Exhibition by Kitano Tsunetomi
Exhibition by Kitano Tsunetomi

Exhibition – The Export Articles At Minatogawa Boeki Seisanhin Kyoshin-Kai by Kitano Tsunetomi

Exhibition is a Japanese vintage art poster in the art nouveau style, depicting an attractive young lady floating in mid air with a bouquet of cherry blossoms in her left hand.

It appears as she is spreading about some of the cherry blossoms with her right hand as the wind blows them away as well as her long black hair.

In the background we can see an island village along the coast with many boats of all sizes in the water; while the foreground has different flags criss-crossing each other on the left, and Japanese writing on the left.

This is a retouched digital art old masters reproduction of a public domain image.

Info Below From Wikipedia.org

Kitano Tsunetomi initially made printing plates for illustrations in newspapers.

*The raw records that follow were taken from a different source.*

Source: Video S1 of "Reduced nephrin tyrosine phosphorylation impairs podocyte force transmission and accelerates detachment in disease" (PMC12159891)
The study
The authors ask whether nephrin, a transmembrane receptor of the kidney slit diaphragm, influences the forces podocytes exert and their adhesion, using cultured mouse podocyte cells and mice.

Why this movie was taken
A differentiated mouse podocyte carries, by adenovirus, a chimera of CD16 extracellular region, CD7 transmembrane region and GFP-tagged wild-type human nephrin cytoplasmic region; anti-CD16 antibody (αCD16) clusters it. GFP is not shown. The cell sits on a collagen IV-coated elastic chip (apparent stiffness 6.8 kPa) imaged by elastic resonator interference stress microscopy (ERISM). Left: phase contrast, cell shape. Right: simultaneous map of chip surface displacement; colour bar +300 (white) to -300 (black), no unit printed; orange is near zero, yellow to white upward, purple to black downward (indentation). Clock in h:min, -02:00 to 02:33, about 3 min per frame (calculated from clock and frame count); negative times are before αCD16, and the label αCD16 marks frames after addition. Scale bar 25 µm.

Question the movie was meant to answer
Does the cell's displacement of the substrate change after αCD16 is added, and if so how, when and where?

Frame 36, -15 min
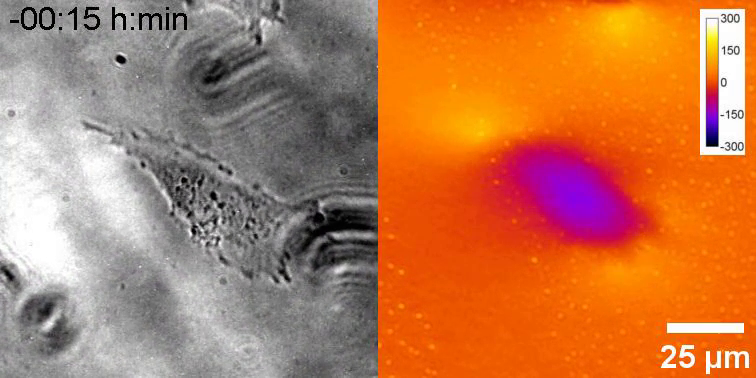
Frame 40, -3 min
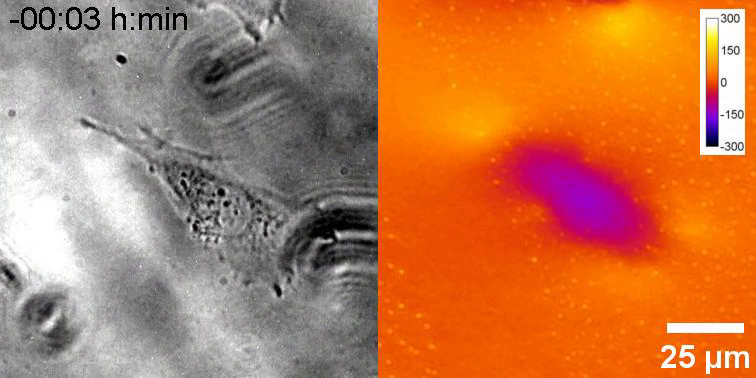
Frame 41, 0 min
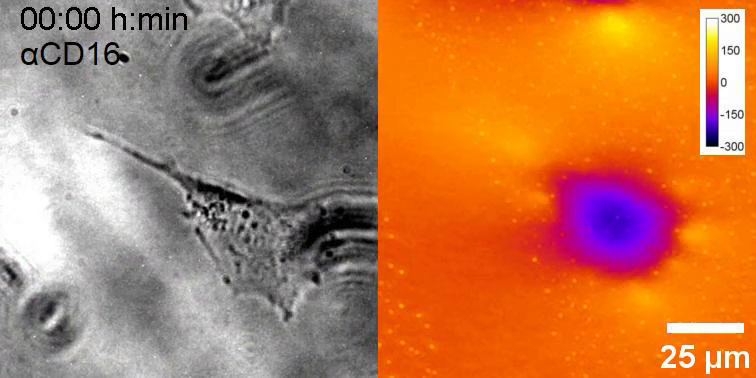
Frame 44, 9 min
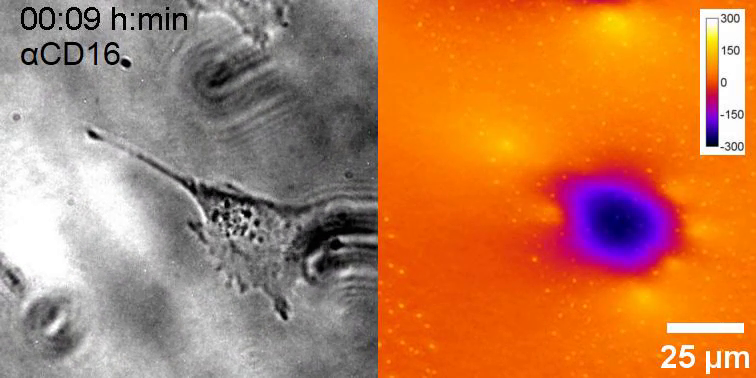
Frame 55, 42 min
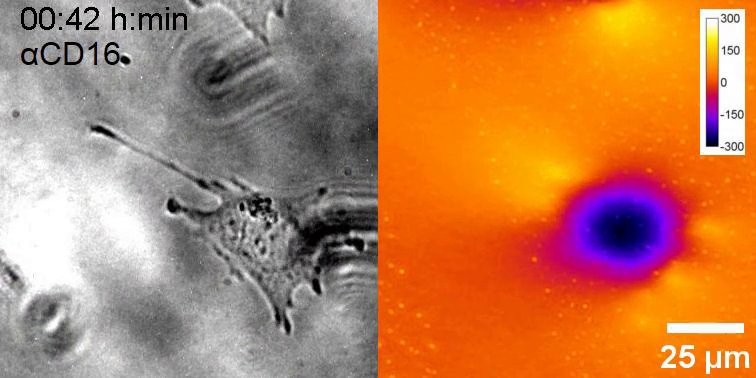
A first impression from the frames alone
Too much happens between the last pre-antibody image and 0 min for a nominal three minutes. Seen: the maps at -6 and -3 min repeat the -9 min map. Phase contrast does update, and between -3 and 0 min the podocyte turns from a broad spindle into a compact body with one long straight tail, the largest shape change in any single interval. The map changes at the same step from an elongated pit near -140 to a round one beyond -200. Inference: the clock may have been reset at 0 after an unrecorded pause for antibody addition, so the apparent immediate response could hide minutes of contraction, including a response to handling. The further deepening from about -215 to beyond -265 between 6 and 12 min is the only part of the rise that is time-resolved with antibody present.

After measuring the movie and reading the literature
Antibody "zero" frame may hide an unrecorded pause
In this one movie the cell's apparently instant jump in force at antibody addition is too large a change of shape and position for an ordinary time step, and may hide an unrecorded pause plus a disturbance from handling, so it cannot show how fast the cell responded.

The movie asks whether clustering nephrin makes a podocyte pull harder. Its most dramatic moment is the cut between -3 and 0 min, when a long, shallow dent becomes a round, deeper one. I asked whether three minutes can hold that change. The limits come first: this is one addition in one movie, with one fully visible cell; raw timestamps and handling controls are not available.

The first reader's pixels are right. The -6 and -3 min force maps are copies of the -9 min map, while the phase images are new. The real map interval is nominally nine minutes. Across it the dent's centre moves 13.1 um and its aspect ratio falls from 2.17 to 1.31; the largest pre-antibody nine-minute move is 4.2 um. Depth is not exceptional: volume rises by 58, against 55 in a later nine minutes, and the pit changes less than in the largest ordinary window.

The explanation is less certain. At its previous pace the dent would need about 31 min to travel that far. Figures 2F and 2G show only dashed lines from 0 to 0.5 h. The Figure 2C panel labelled 0.5 h is the movie's 0-9 min cell. But the other three panels fit no single offset, and Figure 2E has points straight through zero.

I also tried slow background change as a clock. The jump equals 21-57 min of ordinary change in six of six cell-free boxes. A further test went against this clock: in six of six boxes the jump does not continue the earlier drift, and it partly reverses by frame 43; one placebo step in one box reached 39 min. Frame 41 therefore carries a disturbance, plausibly from adding liquid, and elapsed time is overestimated. The second, partly visible cell also jumps at this step and partly relaxes.

My judgement is about 70% for an unrecorded pause and 50% for roughly half an hour. A disturbance at addition is likely in either case. Whether antibody, handling or spontaneous contraction rounded the dent is untested; the pit had already halved in depth without antibody.

The pooled wild-type against Y3F contrast is untouched. What this movie cannot support is a minute-scale onset of force. With antibody present, the resolved rise is from 6 to 12 min, after six flat minutes. Acquisition timestamps would settle the pause; isotype antibody or vehicle under uninterrupted perfusion would settle the cause.

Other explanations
R1. True nominal interval with a very fast antibody response (~0.12). For: clock, Fig 2E points, blot signals reported from 2 min. Against: volume flat from 0 to 6 min; gap in F/G. An antibody response does not explain the cell-free disturbance.
R2. True short interval with a handling, flow or optical disturbance as the main cause (~0.15; as a contributor, likely). For: background changes off its previous path in 6 of 6 boxes and partly recovers by frame 43; second cell jumps and relaxes (1 of 1); stage shift at 41->42; small Y3F blip at 0 in Fig 2E. Against: the map's chip dots stay fixed; most Y3F cells do not gain (15.6% exceed +20% by the text, against 64.5% of WT; Fig S1), though those averages could miss a brief response in the unplotted half hour.
R3. Registration or colour-scale artefact of the map (<0.03). Against: fixed chip dots; same colour bar; 52->53 shift control correlates at 0.98-0.99.
R4. Spontaneous contraction or tail retraction coinciding with addition (not excluded in one cell). For: tail already forming; pit went from -269 to about -140 unprompted.

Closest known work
Nearest: PMC12159891 (source, passages opened). Same experiment; its Fig 2F/G already show a 0-0.5 h gap in pooled data. What is left as new is only a quality note on Video S1: stale maps before zero, an outlying step and a background disturbance at zero, and a 0.5 h figure panel that equals movie 0-9 min. PMC12203975 (passages opened, review citing the source): restates that nephrin clustering raises force transmission; no timing gap. PMC12643016 (passages opened, ERISM method): time-lapse maps every 10-20 min; no reagent-addition gap in the passages read. PMC8964583 (search result only, not opened): microneedle shearing of fibroblasts with traction measurement; a lead for handling responses, not a test.

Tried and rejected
Background decorrelation as a clean clock: rejected after the direction test; my earlier 21-51 min estimates used boxes that may include cell ends or fringe, and a placebo step in one stricter box reaches 39 min. A uniform +30 min offset for Fig 2C: only the 0.5 h panel fits. Fig 2E as the same cell: baselines differ. Stage shift alone: rejected (52->53 control, chip dots). Unregistered frame difference: rejected. Exact frames for the other Fig 2C maps: not possible at figure resolution. Fig 2C's 50 um bar looks about twofold off against the movie's 25 um bar (by eye), not pursued.

At 17 he went to Osaka to become a painter.

He now designed illustrations for stories that appeared in newspapers. His large-format advertising posters with beautiful women also found recognition.

In 1910 his picture “Assembly of the Beetles” (す だ く 虫, Sudaku mushi) and the following year the picture “Sunshine in the Rain” (日照 雨, Sobae) were awarded a 3rd prize at the Bunter exhibition.

With that he had established himself as a painter in the Nihonga style.

In 1914 Kitano exhibited the picture “The Thread of Request” (願 い の 糸, Negai no ito) at the resurrected Inten exhibition .

From then on he remained connected to this series of exhibitions and belonged, together with the Tokyo Kaburagi Kiyokata and Uemura Shōen in Kyoto, to the prominent painters of beautiful women.

Since Kitano initially portrayed “magical” beautiful women, he was counted among the wing of painting that dealt with the unusual, the “Gadan no Akuma-ha” (画壇 の 悪 魔 派).

From the middle Taishō period, the picture of the Yodogimi should be emphasized, which has a new depth of representation.

With the Shōwa period, Kitano captured modern Japan in a fresh way.

Kitano was shown in 1931 at the “Exhibition of Japanese Painting” in Berlin. In 1989 the Japanese Post issued two postage stamps for 62 yen each with a dancer from the “Awa Odori”, the festive procession in Tokushima Prefecture (historically Awa Province).